= Frederick V. Waugh =

American economist (1898–1974)

Frederick Vail Waugh (1898–1974) was an American agricultural economist known for his work relating supply, demand, quality, and marketing in the prices of agricultural products, for his understanding of who benefits from volatility in agricultural pricing, and for his advocacy of food stamp and food distribution policies for the poor. He worked for the United States Department of Agriculture from the 1920s to the 1970s.

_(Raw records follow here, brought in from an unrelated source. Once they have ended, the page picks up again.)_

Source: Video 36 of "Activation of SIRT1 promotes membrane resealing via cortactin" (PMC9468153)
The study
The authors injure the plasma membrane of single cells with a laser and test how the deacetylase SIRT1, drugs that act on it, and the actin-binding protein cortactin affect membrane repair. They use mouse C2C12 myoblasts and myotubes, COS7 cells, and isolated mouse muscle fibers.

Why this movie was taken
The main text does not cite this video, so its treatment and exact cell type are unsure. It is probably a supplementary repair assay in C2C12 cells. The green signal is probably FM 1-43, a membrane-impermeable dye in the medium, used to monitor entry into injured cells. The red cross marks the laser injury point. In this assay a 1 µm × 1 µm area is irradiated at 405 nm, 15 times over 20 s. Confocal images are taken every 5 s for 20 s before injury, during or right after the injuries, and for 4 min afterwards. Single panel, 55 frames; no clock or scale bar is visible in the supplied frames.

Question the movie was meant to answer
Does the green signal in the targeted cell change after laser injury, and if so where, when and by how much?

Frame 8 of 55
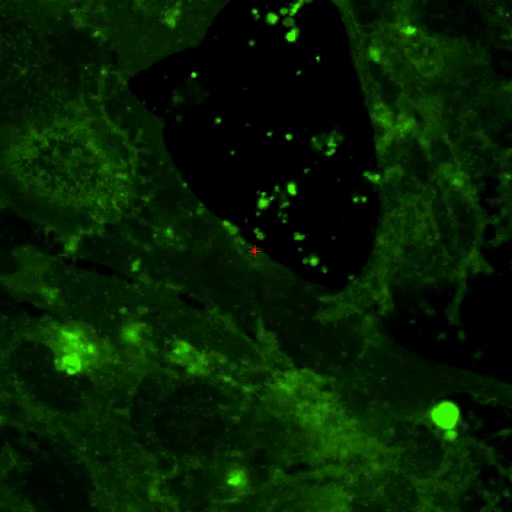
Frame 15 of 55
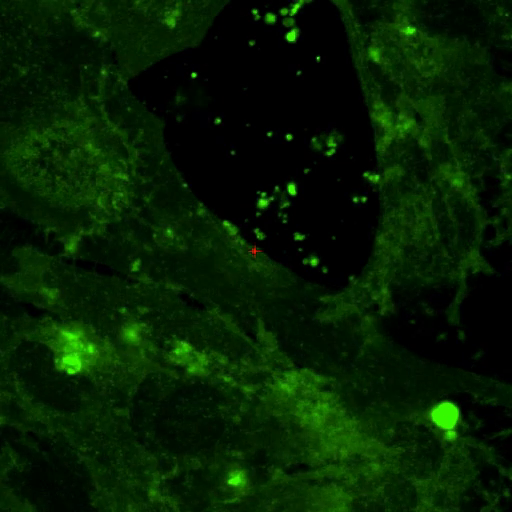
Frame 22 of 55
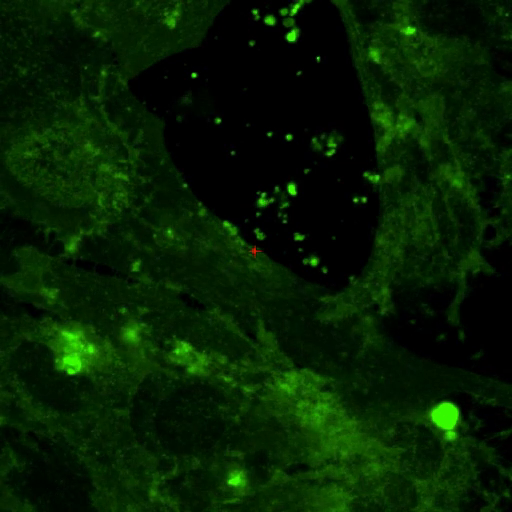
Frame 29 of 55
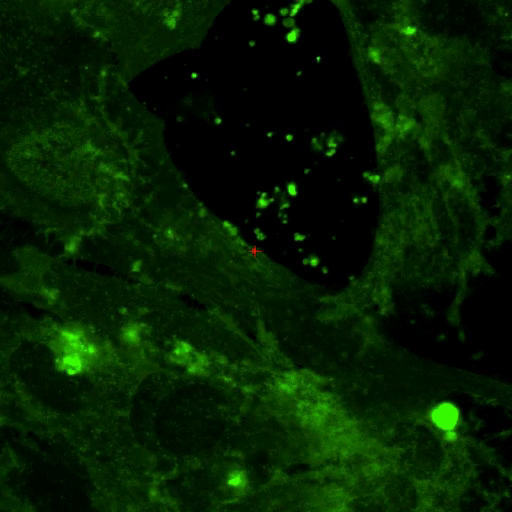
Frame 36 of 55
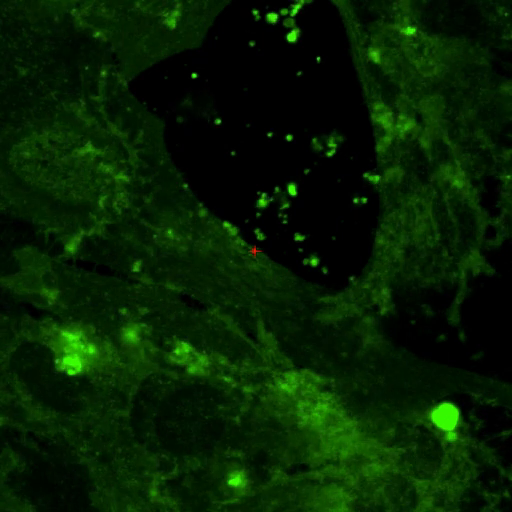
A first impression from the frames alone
Uninjured neighbour appears to lower or reshape its dome, starting when the target is wounded. Seen: in frames 1-5 the grainy zone is broad, with a brighter irregular ring and a darker, pitted centre. From about frame 6 (onset as measured in the earlier notes), its rim dims and moves inward. The centre fills in to a fine even grain by about frames 15-25, and by frame 55 only a small faint patch is left. Inference: a ring that fills in and then shrinks is what a section would show as it passes from inside a dome to its top, so either the focus rises or the dome sinks. Two details argue against a simple focus rise: the bright foot at this cell's lower edge seems to become more compact and brighter, and the substrate puncta stay about equally sharp. A real drop in cell height, through contraction, flattening or volume loss, would explain both. Known: wounded cells can release ATP and trigger calcium responses in neighbours, but nothing here reports either. The match in timing rests on one cell.

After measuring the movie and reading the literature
Bulge shrinks in wounded cell's measured region
In one movie a bulging, grainy patch close to a laser wound was steady for five frames and then shrank out of the imaged slice, but the authors drew it inside the wounded muscle cell, so it is not shown to be an unharmed neighbour, and neither its cause nor a true sinking was tested.

The finding's main premise does not hold up. Fig. S2c shows this same field as an NMN-treated C2C12 myotube, and the authors' outline of the injured cell encloses the 'neighbour'. The patch may be a bulge of the wounded myotube or a cell lying on it; one dye cannot tell. No Z-stack, identity marker, mock irradiation or calcium record is available, so cause and true sinking are untested.

The pixel observation does hold, in 1 patch of 1 movie. A bright ring around a pitted centre is steady for frames 1-5, then the rim loses 46% by frame 55, the centre fills in, and the edge closes to 0.64 of its starting size. The pre-injury change over four steps is -0.06; all 46 later windows are more negative. The onset is less sharp than this suggests. Frames 3-5 are the most heavily copied by the codec, so some change may be held back until frame 6. A scan of 204 blocks found comparable early slope changes elsewhere. The bright foot grows only after about frame 15. Closing is uneven between directions.

The size of the loss is local: 3 of 3 other regions keep their pattern (0.97-0.99) while the patch falls to 0.42. Still, one nucleus shrinks by 7% and a bright ball by 2.4%, while another nucleus does not. Slow focus drift, magnified by a shallow dome, remains a serious rival. Tissue west of the wound moves up to 1 px toward it and the foot 0.5 px, but the east side and the patch's projections show little or none, so pulling is only a hint.

None of four usable movies repeats it; in 8 regions the lowest area ratio was 0.87, against 0.36 here, but none had a comparable dome.

One consequence is measurable. In my approximate copy of the authors' outline, mean green rises 0.37 levels by frame 55, but 2.43 if the patch is left out. In this example, the fading patch masks most of the dye entry. Whether their n = 24 plot is affected is unknown.

The closest opened paper reports laser-induced contraction of an osteoblast straining its neighbours; wound signals to neighbours are also known. What is left is a possible height change in one bulge: real shape change 0.5, wound-caused 0.25, a separate uninjured cell responding 0.12.

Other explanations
1. Focus drift, 0.35. For: one nuclear outline shrinks 7% (5086 to 4710 px at f6 to f55 sampling), the bright ball 2.4%; a shallow dome magnifies small axial shifts; the laser step could disturb focus. Against: a second nucleus is unchanged (2804 to 2887 px), 3 other regions hold their pattern, puncta mostly keep their width though peaks vary up to about 15%, and one punctum widened from 15 to 24 px. Axial sensitivity was not calibrated.
2. Spontaneous shape change starting by chance, 0.15. Only 20 s of baseline.
3. Mechanical pull by the wound. For: patches west of the wound move toward it by 0.27 px early, peak 1.04, end 0.82; foot 0.10 to 0.54; lower cells within 0.1. Against: the east side moves only 0.04-0.25; the right margin ends at -0.03; single tracks disagree (a slit moves -0.76 px in x); few patches (10-33), no significance test. If the foot is part of the target, this is simply movement within one cell.
4. ATP or calcium signal: nothing measured.
5. Bleaching: rejected as main cause, centre brightens.
6. Codec: cannot make the 46% loss, but may sharpen the apparent onset.
7. Lateral drift, 1.3 px: too small.

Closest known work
Nearest: PMC2324012 (opened, passages): a laser pulse on one osteoblast raises calcium, the cell contracts and neighbours are strained laterally. Same: one laser-targeted cell, confocal, shape change in it and around it. Differs: lateral strain, no height, no FM dye wound. Left as new: only a possible height change in one muscle-culture bulge, of unproven ownership and cause.
PMC5769656 (opened, passages): wounded MDCK cells evoke purinergic calcium and cAMP signals in neighbours; no shape change in passages read.
PMC12516192 (opened, passages): wound lysate and ATP make Xenopus epithelia contract via P2RY2; embryonic tissue, perfused.
PMC6205812 (abstract only): injured osteoblasts release ATP, calcium responses in neighbours.
Seven searches in all, titles and abstracts only; none returned a matching case.

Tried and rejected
First dome region was placed too low; its values and break-point fits were dropped and remeasured. First tracking script failed, rewritten. Tracking inside the grain is unreliable and unused. Bleaching and lateral drift rejected as main causes; focus shift not excluded. The 204-block onset scan did not single out the zone. The earlier version called the patch an unwounded neighbour and counted nine searches; both are corrected. Late S1 frames are badly compressed.

==Early life and education==
Waugh the son of Mary and Frank Albert Waugh. The latter was a professor of horticulture and landscape architecture at the Massachusetts Agricultural College (now the University of Massachusetts Amherst) and the namesake of the Frank A. Waugh Arboretum at the university. Waugh's siblings included Albert Waugh, a provost at the University of Connecticut (1950–1965); Dorothy Waugh, an artist, illustrator, and landscape architect; and sculptor Sidney Waugh. He enlisted in the United States Army Ambulance Service for World War I, and was awarded the Croix de Guerre for his service. After the war, he graduated from the Massachusetts Agricultural College in 1922. He earned a master's degree in 1924 from Rutgers University, became an instructor at the University of Connecticut in 1925, and completed a Ph.D. in 1929 at Columbia University.

==Recognition==
Waugh is one of the namesakes of the Frisch–Waugh–Lovell theorem in econometrics.

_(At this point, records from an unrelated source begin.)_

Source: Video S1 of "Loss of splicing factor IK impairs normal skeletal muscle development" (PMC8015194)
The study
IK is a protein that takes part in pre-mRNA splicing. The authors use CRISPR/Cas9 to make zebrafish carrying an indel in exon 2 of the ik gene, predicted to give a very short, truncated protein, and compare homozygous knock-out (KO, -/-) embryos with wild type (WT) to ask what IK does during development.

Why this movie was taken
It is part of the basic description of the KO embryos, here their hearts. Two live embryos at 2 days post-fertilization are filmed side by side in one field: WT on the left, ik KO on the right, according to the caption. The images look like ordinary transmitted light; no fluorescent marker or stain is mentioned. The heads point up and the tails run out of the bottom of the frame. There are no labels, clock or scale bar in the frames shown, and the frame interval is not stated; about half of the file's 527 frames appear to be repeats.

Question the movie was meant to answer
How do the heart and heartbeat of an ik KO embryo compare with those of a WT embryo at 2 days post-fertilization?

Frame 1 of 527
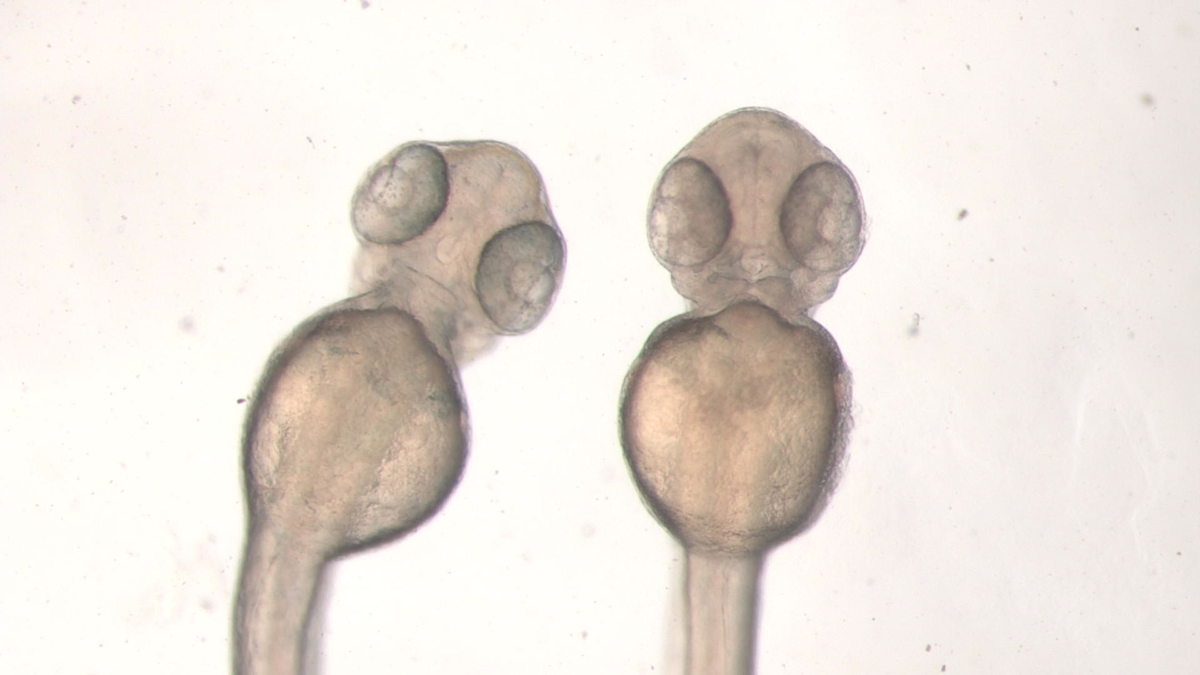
The system is the embryonic zebrafish heart at two days post-fertilization, when a normal heart has looped into an atrium and a ventricle and already drives blood through the body. In wild type, pacemaker cells at the venous inflow start each beat, the signal spreads through coupled cardiomyocytes, and calcium release makes the atrium and then the ventricle contract. Blood returns to the atrium across the yolk, so the heart sits between yolk and head. Embryos this small get much of their oxygen by diffusion and can survive for days with a weak heart.

IK helps the spliceosome process pre-mRNA, so its loss could impair many transcripts as maternal supplies run out. The test is whether the KO heart still forms, beats and fills like its sibling's.

Both embryos have formed a head, lensed eyes, a large yolk and a trunk, so early patterning went ahead without normal zygotic IK. The KO eyes look paler and somewhat narrower than WT, perhaps from delayed growth or pigmentation, although the WT is turned obliquely and the KO lies face-on. Neither shows gross pericardial swelling, but the chambers are hard to resolve in the thin tissue between head and yolk. A single frame cannot show rate, rhythm or flow.

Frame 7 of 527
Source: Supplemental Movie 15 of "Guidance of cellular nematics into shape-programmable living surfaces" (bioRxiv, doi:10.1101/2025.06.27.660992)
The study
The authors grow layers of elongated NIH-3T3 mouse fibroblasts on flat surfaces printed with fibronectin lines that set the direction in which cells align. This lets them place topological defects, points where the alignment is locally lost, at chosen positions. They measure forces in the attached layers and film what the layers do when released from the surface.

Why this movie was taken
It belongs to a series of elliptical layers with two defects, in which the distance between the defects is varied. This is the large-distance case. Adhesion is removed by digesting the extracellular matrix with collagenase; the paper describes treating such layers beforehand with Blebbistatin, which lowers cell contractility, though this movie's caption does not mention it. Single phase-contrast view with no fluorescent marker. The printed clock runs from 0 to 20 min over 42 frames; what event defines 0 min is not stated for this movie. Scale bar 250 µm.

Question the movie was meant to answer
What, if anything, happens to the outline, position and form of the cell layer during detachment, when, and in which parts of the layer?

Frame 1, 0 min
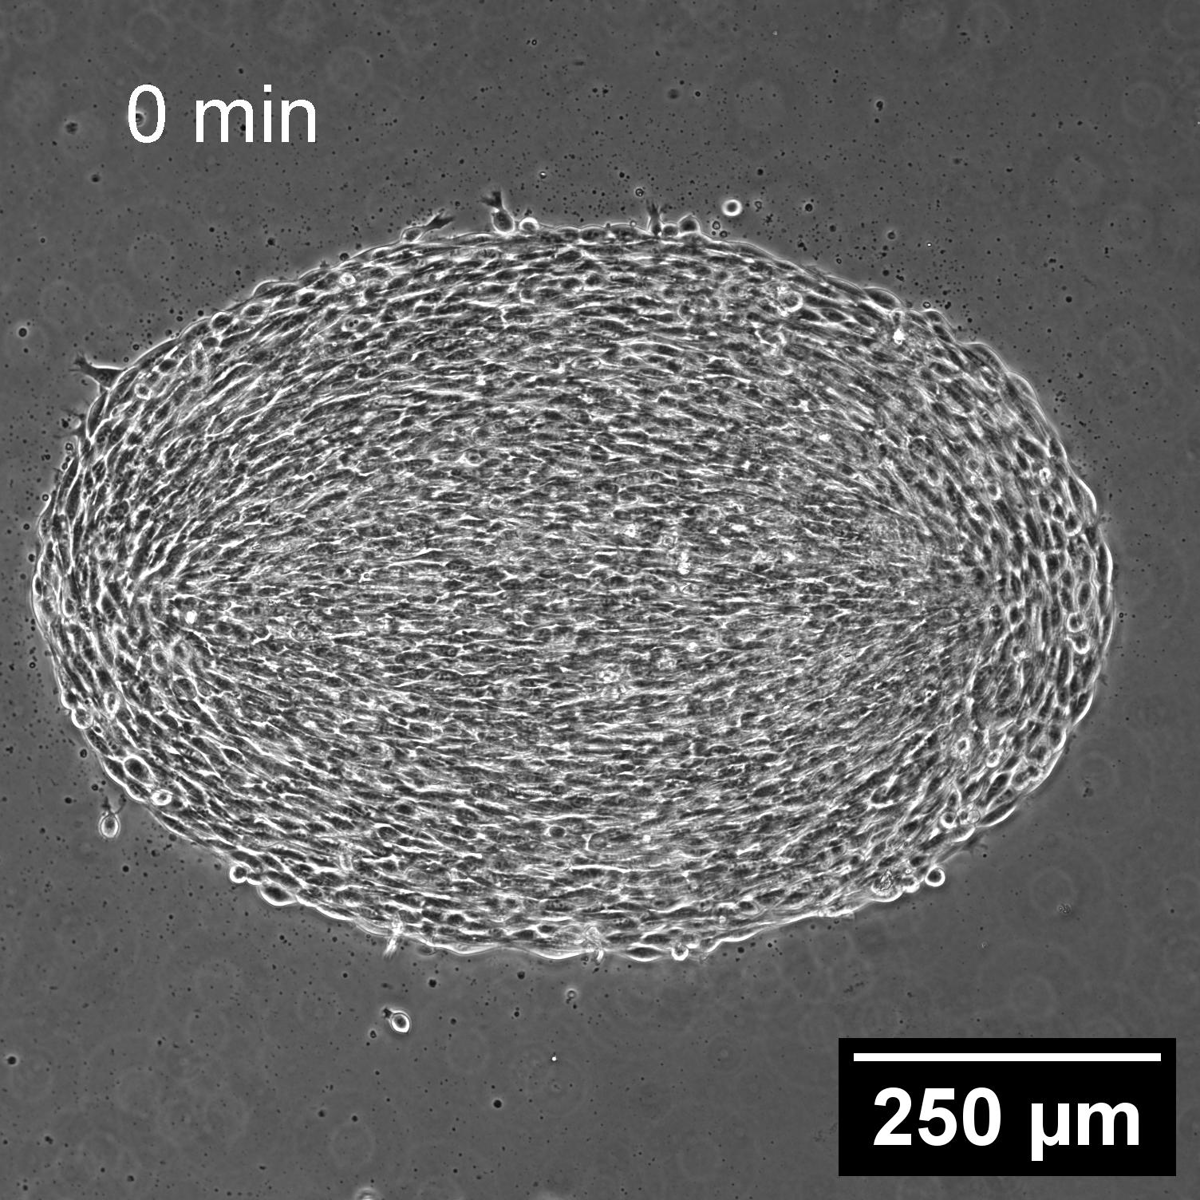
The fibroblasts form a dense, still-spread sheet, about 870 by 600 µm, in which each elongated cell takes its direction from the printed fibronectin lines and its neighbours. Across the middle they lie along the long axis; around both ends they turn to follow the rim. These directions meet in a comet-like pattern near each tip, consistent with two +1/2 defects roughly 650 µm apart.

In fibroblasts generally, actomyosin bundles along the cell's length generate tension, which integrins pass to fibronectin and the surface while cell–cell contacts and cell-made matrix carry it through the sheet. Cell alignment therefore probably sets the direction of pull, and at a defect the pulls cannot balance as they do in the uniform middle. Collagenase should cut the collagenous matrix helping to anchor the layer, so release tests whether this stored, patterned stress reshapes it. If Blebbistatin was used here, myosin pull would be weakened, at least initially.

For now, anchorage appears to hold: the outline is a smooth, continuous ellipse, and the interior cells remain elongated, without gaps or folds. A few rounded cells and short protrusions at the rim could mark early loosening or simply the ordinary state of edge cells; one frame cannot tell.

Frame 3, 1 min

He became a Fellow of the American Statistical Association in 1945, and a Fellow of the Econometric Society in 1947.
In 1957, the Agricultural & Applied Economics Association named him as a fellow. In 1968, he and his daughter, mathematician Margaret Maxfield, won the Lester R. Ford Award of the Mathematical Association of America for a paper on the rational approximation of square roots.

A collection of Waugh's selected works was published by the University of Minnesota Press in 1984. His memorabilia from the Army Ambulance Service is collected in the University of Massachusetts Amherst library.